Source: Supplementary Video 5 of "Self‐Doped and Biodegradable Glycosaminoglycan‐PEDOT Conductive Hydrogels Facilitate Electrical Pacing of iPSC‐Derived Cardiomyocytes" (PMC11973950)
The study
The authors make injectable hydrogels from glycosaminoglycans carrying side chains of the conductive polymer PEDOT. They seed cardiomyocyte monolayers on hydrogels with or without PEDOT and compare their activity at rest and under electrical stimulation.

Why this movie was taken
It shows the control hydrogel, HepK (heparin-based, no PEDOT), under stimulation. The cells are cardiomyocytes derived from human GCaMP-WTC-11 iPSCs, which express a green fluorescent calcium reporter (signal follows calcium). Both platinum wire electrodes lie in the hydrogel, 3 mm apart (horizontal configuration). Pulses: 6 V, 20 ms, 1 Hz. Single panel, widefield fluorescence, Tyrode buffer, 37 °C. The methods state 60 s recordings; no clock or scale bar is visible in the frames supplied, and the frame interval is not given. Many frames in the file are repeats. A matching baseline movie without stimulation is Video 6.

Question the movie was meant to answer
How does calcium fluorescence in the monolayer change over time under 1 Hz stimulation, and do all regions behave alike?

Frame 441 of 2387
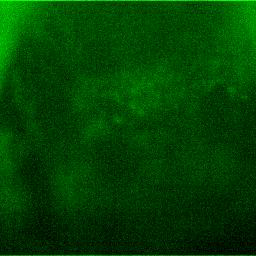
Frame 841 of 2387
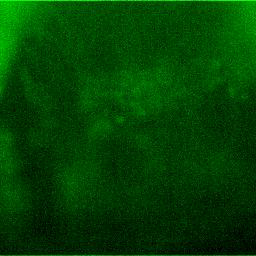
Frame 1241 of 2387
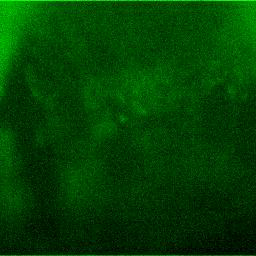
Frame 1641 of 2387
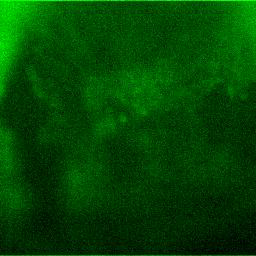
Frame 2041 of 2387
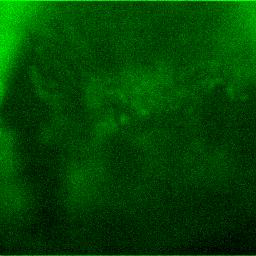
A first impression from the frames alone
The sheet's edge withdraws during pacing, fast at first and then nearly stopping. Seen: the strand is barely distinct from the corner glow in the first frames. It starts to separate around frames 273-478, moves inward by about 8% of the field width, and slows strongly after about frame 1200. Nearby patches follow less and far-side cells hardly move, so this is not stage drift. In the notes, the same field in Video 6 moved by about 0.5% or less without pulses. Inference: a slowing approach to a new position looks like viscoelastic relaxation after a change in load. The load could be active compaction by cardiomyocytes beating more often, or release of a weak adhesion to a soft heparin gel. It would mean that pacing reshapes the tissue while its calcium rhythm is being tested. The background does not mention this.

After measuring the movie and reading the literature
Heart-cell sheet edge comes loose and recoils
In one of six recordings of human heart cells on soft gels, the edge of the cell sheet leaves its neighbours, pulls in by 10-14% of the picture and then slows, as a stretched sheet that has come loose might; whether the electrical pulses set it off cannot be told.

First, what could not be tested: no gel marker, drug or force measurement exists here, and only one paired unpaced control. The cause is therefore inferred, from one event.

Heart cells pull on what they sit on. If the edge of a sheet under tension loses its hold, a gap should open and the sheet should shrink towards the part still held. This is what Video 5 most resembles. At a fixed calcium phase in every beat, a strand leaves border cells that hardly move. It travels 25-37 pixels, 10-14% of the field rather than 8%. Patches further in move 11-13 pixels, the centre 2.6, and the right side about one the other way. A known warp was recovered within about 2 pixels.

The reader's time course needs correcting. The strand holds for 3-5 s, runs at up to about 1.7 pixels per second, reaches half-way at 17 s and is still creeping at the end. The interior starts at 7-11 s, and one feature holds until about beat 12. Onset at the edge, inward spread and slowing suit release and damped recoil.

Six movies were compared. The steep jump between moving and still tissue is 11.7 pixels over 8 in Video 5, against 3.7 in its unpaced match, Video 6. Video 7, paced, also has a jump (9.3), but everything there moves and focus is lost, so I do not count it. The clear event is thus 1 of 4 paced and 0 of 2 unpaced movies.

Does pacing cause it? Video 6 favours this, as strand and patches there stay within 0.6 pixel in x. Against it, paced Video 9 stays put, and one blob was already creeping in Video 6 and between the movies. Unpaced Video 8 moves up to 20 pixels, but mainly as a whole and without a jump, so it shows that HepK preparations can shift unpaced, not that they tear. The trigger is open.

Weak hold on the gel is plausible but mixed: the text reports poor adhesion without double fibronectin, yet Figure S5 shows good coverage of HepK at 48 h with coating. Gel cracking or field-driven gel movement is not excluded. Sharpness rises by 28% across Video 5, so some focus change may accompany the movement.

The paper neither plots nor mentions this. Edge peeling with pinning is published for fibroblast sheets (PMC13274700), and contractile hole opening for smooth muscle (PMC10008632). This is one more case of a known kind, useful mainly as a warning that fixed measurement regions do not stay on the same cells.

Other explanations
1. Pacing triggers the release (about 25%, may coexist with the best explanation). For: same field still in V6 unpaced, moves in V5; no edge jump in 2 unpaced movies. Against: only 1 clear event in 4 paced movies; V9 paced does not move; onset comes 3-5 s into a recording already captured at beat 1; the blob crept 2.2 px in V6 and about 7 px more between movies. V8 moves unpaced, but mostly as translation without a tear, so it is a weaker counterexample than it first looked. 2. Pure pacing compaction without detachment (about 10%): does not explain the jump. 3. Gel deformation, electro-osmosis or gas at the wires at 6 V (about 15%): not excluded, no gel marker; a smooth gel movement does not easily give an 11.7 px jump over 8 px, but a crack in the gel could. 4. Stage drift (<2%): field is graded, right side and corner nearly still. 5. Refocus contributing (about 5%): relative sharpness rises 28% over V5, but defocus does not carry a strand 30 px past static cells. 6. Tracking artefact: rejected by kymographs and warp control.

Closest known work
Nearest: PMC13274700 (opened at passages): fibroblast sheets on PDMS peel spontaneously from edges, contract, and stall at pinned points over 5-25 min. Same: edge-first release, contraction, pinning. Differs: fibroblasts, unpaced, slower, stiff substrate. PMC10008632 (opened at passages): smooth muscle sheets open holes like brittle viscoelastic fracture, over hours, reduced by blebbistatin. PMC9299844 (opened at passages): hiPSC cardiomyocyte sheets detached on purpose by cooling; twitch shape, not recoil. PMC7511828 (abstract only): per-beat motion of paced hiPSC-CM sheets. Left as new: one instance in a beating, paced hiPSC cardiomyocyte sheet on a heparin gel, within a minute.

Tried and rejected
Single-row edge tracking locked to the corner for one strand row and jumped in others; replaced by chained flow and kymographs. Beat-by-beat ratcheting: offsets of about 1 px with large bootstrap error as the signal dims, so unresolved (an earlier attempt crashed). My first reading that V8 repeats the finding unpaced was narrowed: it is mostly translation, with no jump. No scale, so no micrometres. V2, V3, V4, V10, V11, V12 not opened (limit), so V1 has no unpaced match.

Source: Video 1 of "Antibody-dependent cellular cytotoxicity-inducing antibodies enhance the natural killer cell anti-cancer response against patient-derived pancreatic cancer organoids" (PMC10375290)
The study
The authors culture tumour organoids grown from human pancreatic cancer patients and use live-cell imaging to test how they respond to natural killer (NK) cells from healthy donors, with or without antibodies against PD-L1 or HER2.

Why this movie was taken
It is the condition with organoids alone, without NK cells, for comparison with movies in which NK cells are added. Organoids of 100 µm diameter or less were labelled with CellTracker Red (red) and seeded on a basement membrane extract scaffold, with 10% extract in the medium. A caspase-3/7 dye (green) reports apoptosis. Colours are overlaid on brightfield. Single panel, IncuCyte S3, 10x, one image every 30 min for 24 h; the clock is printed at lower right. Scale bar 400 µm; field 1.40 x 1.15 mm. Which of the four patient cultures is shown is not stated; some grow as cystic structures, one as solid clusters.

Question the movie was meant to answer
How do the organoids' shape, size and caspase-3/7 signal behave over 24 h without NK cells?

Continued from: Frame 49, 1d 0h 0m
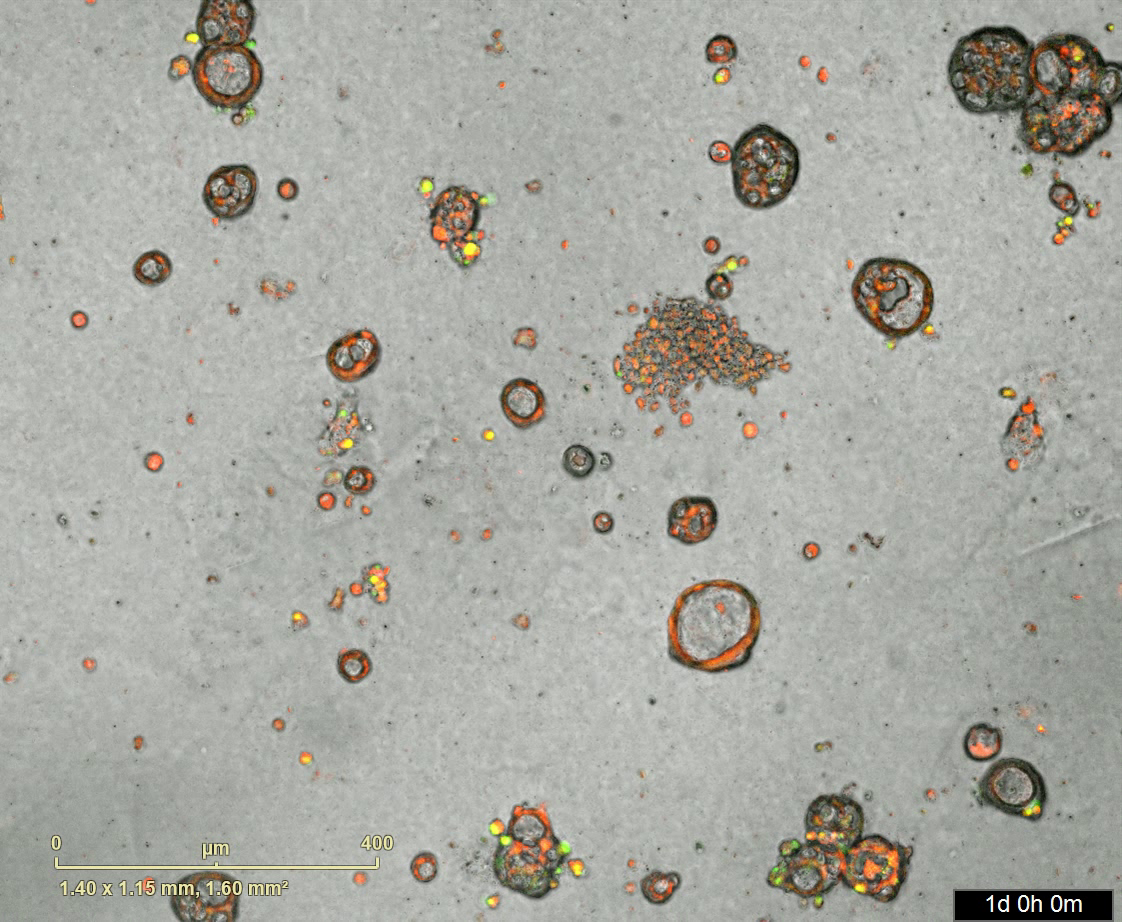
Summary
These tumour cells form closed epithelia around fluid-filled lumens, so organoid size reflects fluid balance and wall tension as well as cell number. The largest cyst shrank from about 120 × 90 µm to 94 × 80 µm in the first 30 min, probably by leaking, and was smallest at 2 h 30. It refilled from 3 h, regained its starting area at about 13 h and reached about 118 × 117 µm by 24 h, its wall closed and without clear caspase signal. Similar sudden collapse and re-expansion is known in other pancreas- and bile-duct-tumour-derived organoids (PMC7903752). Several other intact organoids gained about 20 to 60% in projected area. The two-compartment organoid beside the aggregate rotated, reversed briefly at 4 to 6 h, then turned steadily, so some apparent lumen changes were only changes of view.

Apoptosis stayed patchy but increased. The aggregate's caspase signal peaked at about 2 h and fell about tenfold by 12 h, while its CellTracker signal rose. Caspase signal appeared in the ring of the cyst left of the aggregate at 2 to 2 h 30, and that ring collapsed for good at 12 h. It appeared in the right member of the trio from 4 h 30 and in cells outside the bottom-centre organoid from 5 h to 8 h 30. Some organoids lobed and became round again. One small cluster attached and contracted into a spindle by 9 h 30.

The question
The movie answers this partly. Without NK cells, most large organoids persist for 24 h, with rounded or reversibly altered outlines and stable or larger size (compare 0 h and 24 h), although dark, slightly defocused rims make some of the gain uncertain. The early deflation and the refilling by 9 h 30 and 17 h show that size can fall without apoptosis. Outside the aggregate, caspase-positive area rises roughly sevenfold from a low start, mainly around the trio, the bottom-centre organoid and small clusters (9 h 30, 17 h, 24 h), without general spread into large walls. In the companion movies with fewer and more NK cells, caspase-positive area relative to CellTracker area climbs much higher (about 0.1 to 0.8 and 0.24 to 1.3, against 0.05 to 0.15 here), though part of that signal comes from the NK cells themselves. CellTracker dims in some intact organoids yet brightens in the aggregate and stays bright in caspase-positive bodies, so its level does not report survival. One field and focal plane cannot give growth or death rates or establish an NK effect.

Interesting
1. Cells appear to leave the wall before they die. At the bottom centre, cells sit outside the wall, CellTracker-bright and caspase-negative, from about 1 h 30 to 2 h 30, and turn caspase-positive from 5 h to 8 h 30; a rim cell on the two-compartment organoid does the same. Live extrusion followed by death from lost attachment would fit, and some tumours extrude cells basally (PMC4337653). Confidence is fairly high for the order, low for the cause, since seeded single cells could have stuck there. One caspase-positive body instead lies inside a lumen, in the organoid to the trio's right (18 h 30). Confocal imaging with membrane, apical and basal markers would test it.

2. The lower organoid of the upper-left pair goes from several lumens to one ringed lumen by about 16 h, and from about 63 to 84 µm (0 h, 17 h, 24 h). Lumens probably merged and filled, as pressure drives in pancreatic spheres (PMC12238380); confidence is moderate, since the ring persists. Three-dimensional imaging would confirm merging, and blocking CFTR or other ion transport would test fluid secretion.

3. The two-compartment organoid rotates, by roughly 250° from 12 h to 24 h, while an outside caspase-positive body, carried round in the first 2 h, later stays nearly in place. Collective crawling on matrix is likely; confidence is high for rotation, low for mechanism. Nuclear tracking, with integrin or myosin inhibition and fixed beads in the matrix, would separate crawling from passive rolling.

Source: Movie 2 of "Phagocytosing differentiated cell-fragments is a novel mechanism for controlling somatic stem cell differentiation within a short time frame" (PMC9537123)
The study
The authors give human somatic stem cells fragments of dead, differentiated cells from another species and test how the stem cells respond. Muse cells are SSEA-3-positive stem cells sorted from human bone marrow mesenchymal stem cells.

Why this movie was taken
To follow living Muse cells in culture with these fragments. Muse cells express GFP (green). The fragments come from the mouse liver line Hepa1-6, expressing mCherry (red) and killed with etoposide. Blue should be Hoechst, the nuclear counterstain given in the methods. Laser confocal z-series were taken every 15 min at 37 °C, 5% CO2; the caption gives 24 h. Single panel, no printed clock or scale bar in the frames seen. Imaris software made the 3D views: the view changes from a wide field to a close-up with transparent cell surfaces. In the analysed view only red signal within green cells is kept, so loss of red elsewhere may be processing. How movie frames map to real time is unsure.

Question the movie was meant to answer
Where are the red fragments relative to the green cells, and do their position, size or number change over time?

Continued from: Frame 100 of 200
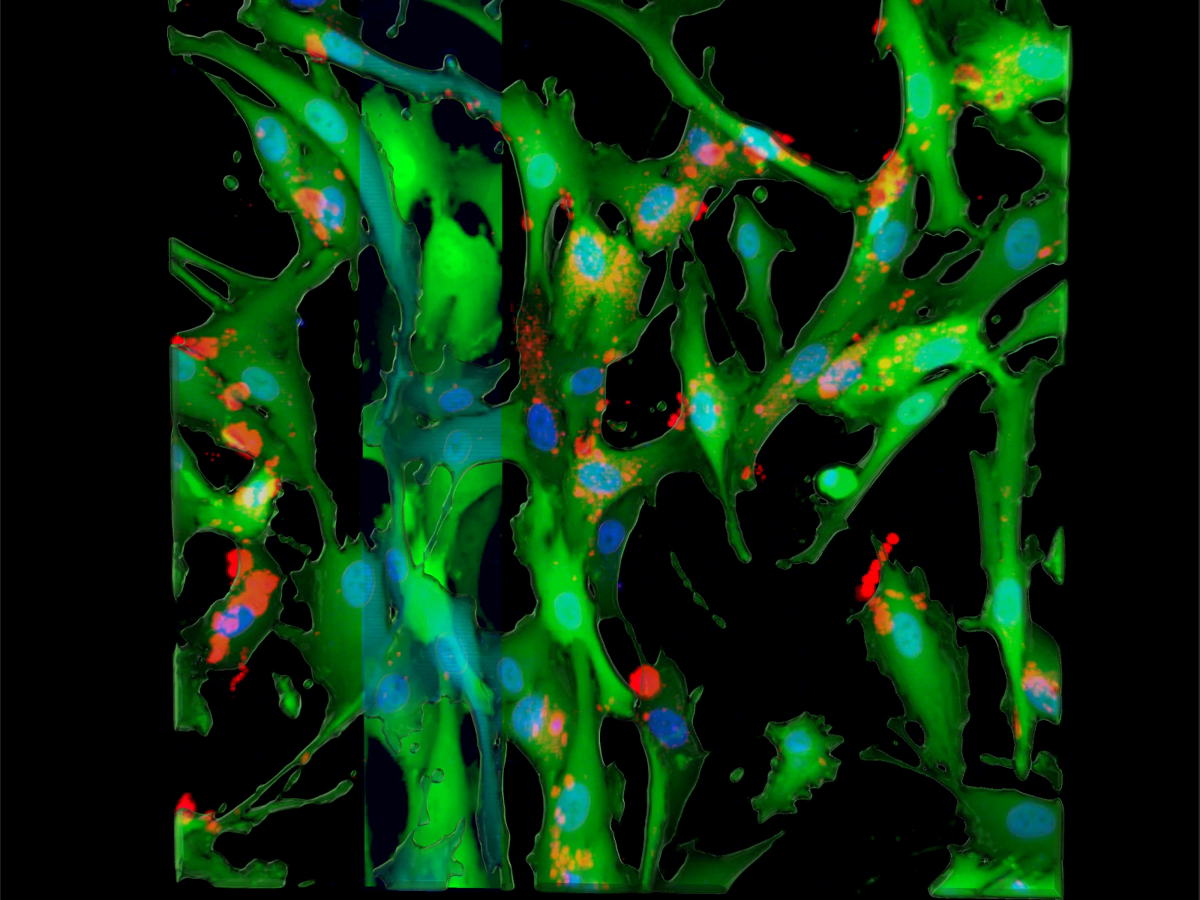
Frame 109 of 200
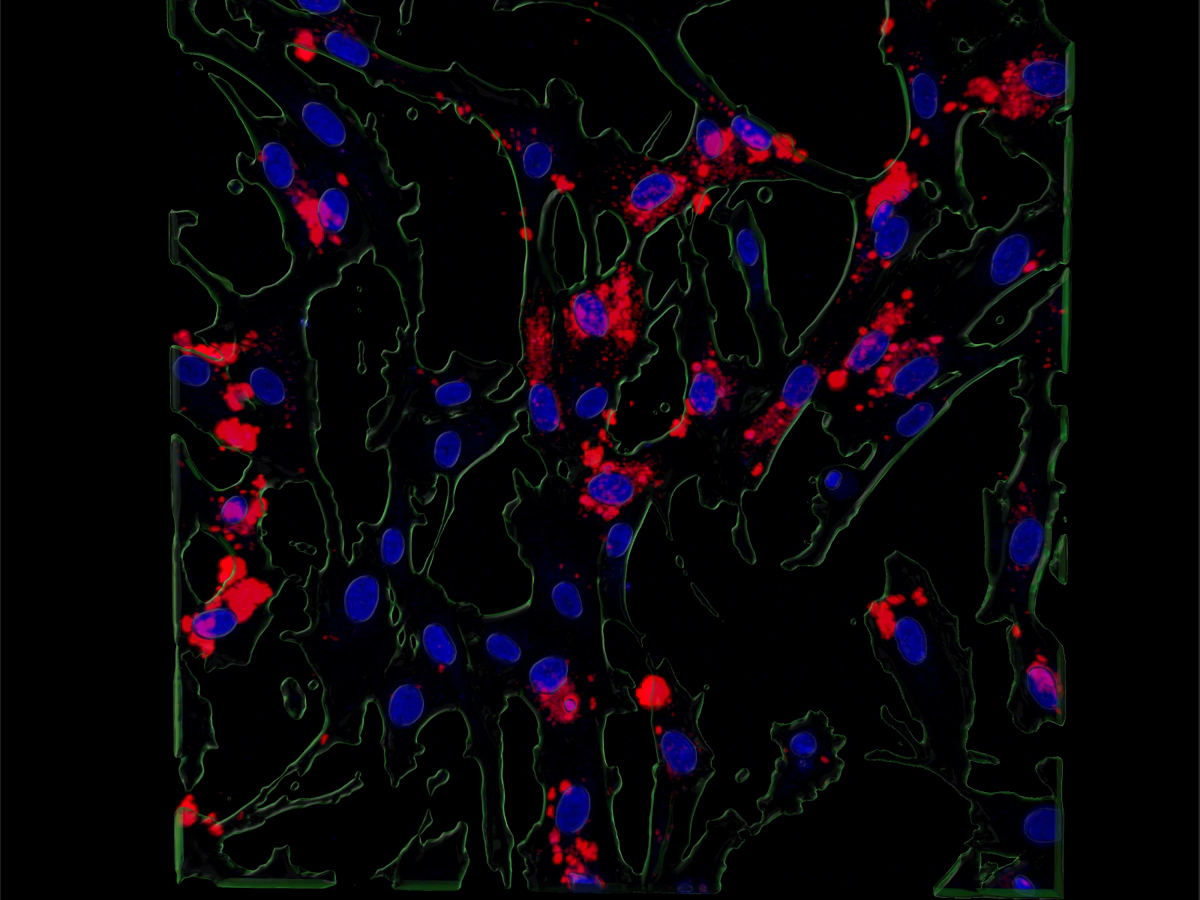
The Muse cells stop moving soon after this interval begins and are then held at one moment: nuclei and fragments keep their places while the GFP-filled cytoplasm is made transparent. The fading GFP is therefore rendering, not cell loss. Just before that, the heavily loaded bright cell and its fine mCherry cloud had advanced together, so the puncta still travel with it, as phagosomes would. It now lies against the thin dim cell, whose GFP is about a third as bright. The elongated cloud of puncta sits entirely on the dim side of that step, so it belongs to the thin dim cell.

The exposed interiors show uneven loading. Some cells have dense puncta around the nucleus, and others hold almost none, so capture probably depends on local encounters with debris. Puncta projected over nuclei could lie above or below them, so nuclear entry is not shown. One lump beside a nucleus contains a small Hoechst body, probably mouse DNA.

The rounded cell's nucleus is small and compact, which favours detachment or death over mitosis. Beaded debris outside a lower cell is gone while the cells are still moving, so it drifted away. mCherry outside the cells, including the large round fragment, is still displayed, so nothing has yet been filtered out.

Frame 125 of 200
-------
### Task to complete
Where the listing above has a line with "Source: Video 1", start there, and output every line exactly through the line with "Continued from: Frame 49, 1d 0h 0m", which is also included.

### Task solution
Source: Video 1 of "Antibody-dependent cellular cytotoxicity-inducing antibodies enhance the natural killer cell anti-cancer response against patient-derived pancreatic cancer organoids" (PMC10375290)
The study
The authors culture tumour organoids grown from human pancreatic cancer patients and use live-cell imaging to test how they respond to natural killer (NK) cells from healthy donors, with or without antibodies against PD-L1 or HER2.

Why this movie was taken
It is the condition with organoids alone, without NK cells, for comparison with movies in which NK cells are added. Organoids of 100 µm diameter or less were labelled with CellTracker Red (red) and seeded on a basement membrane extract scaffold, with 10% extract in the medium. A caspase-3/7 dye (green) reports apoptosis. Colours are overlaid on brightfield. Single panel, IncuCyte S3, 10x, one image every 30 min for 24 h; the clock is printed at lower right. Scale bar 400 µm; field 1.40 x 1.15 mm. Which of the four patient cultures is shown is not stated; some grow as cystic structures, one as solid clusters.

Question the movie was meant to answer
How do the organoids' shape, size and caspase-3/7 signal behave over 24 h without NK cells?

Continued from: Frame 49, 1d 0h 0m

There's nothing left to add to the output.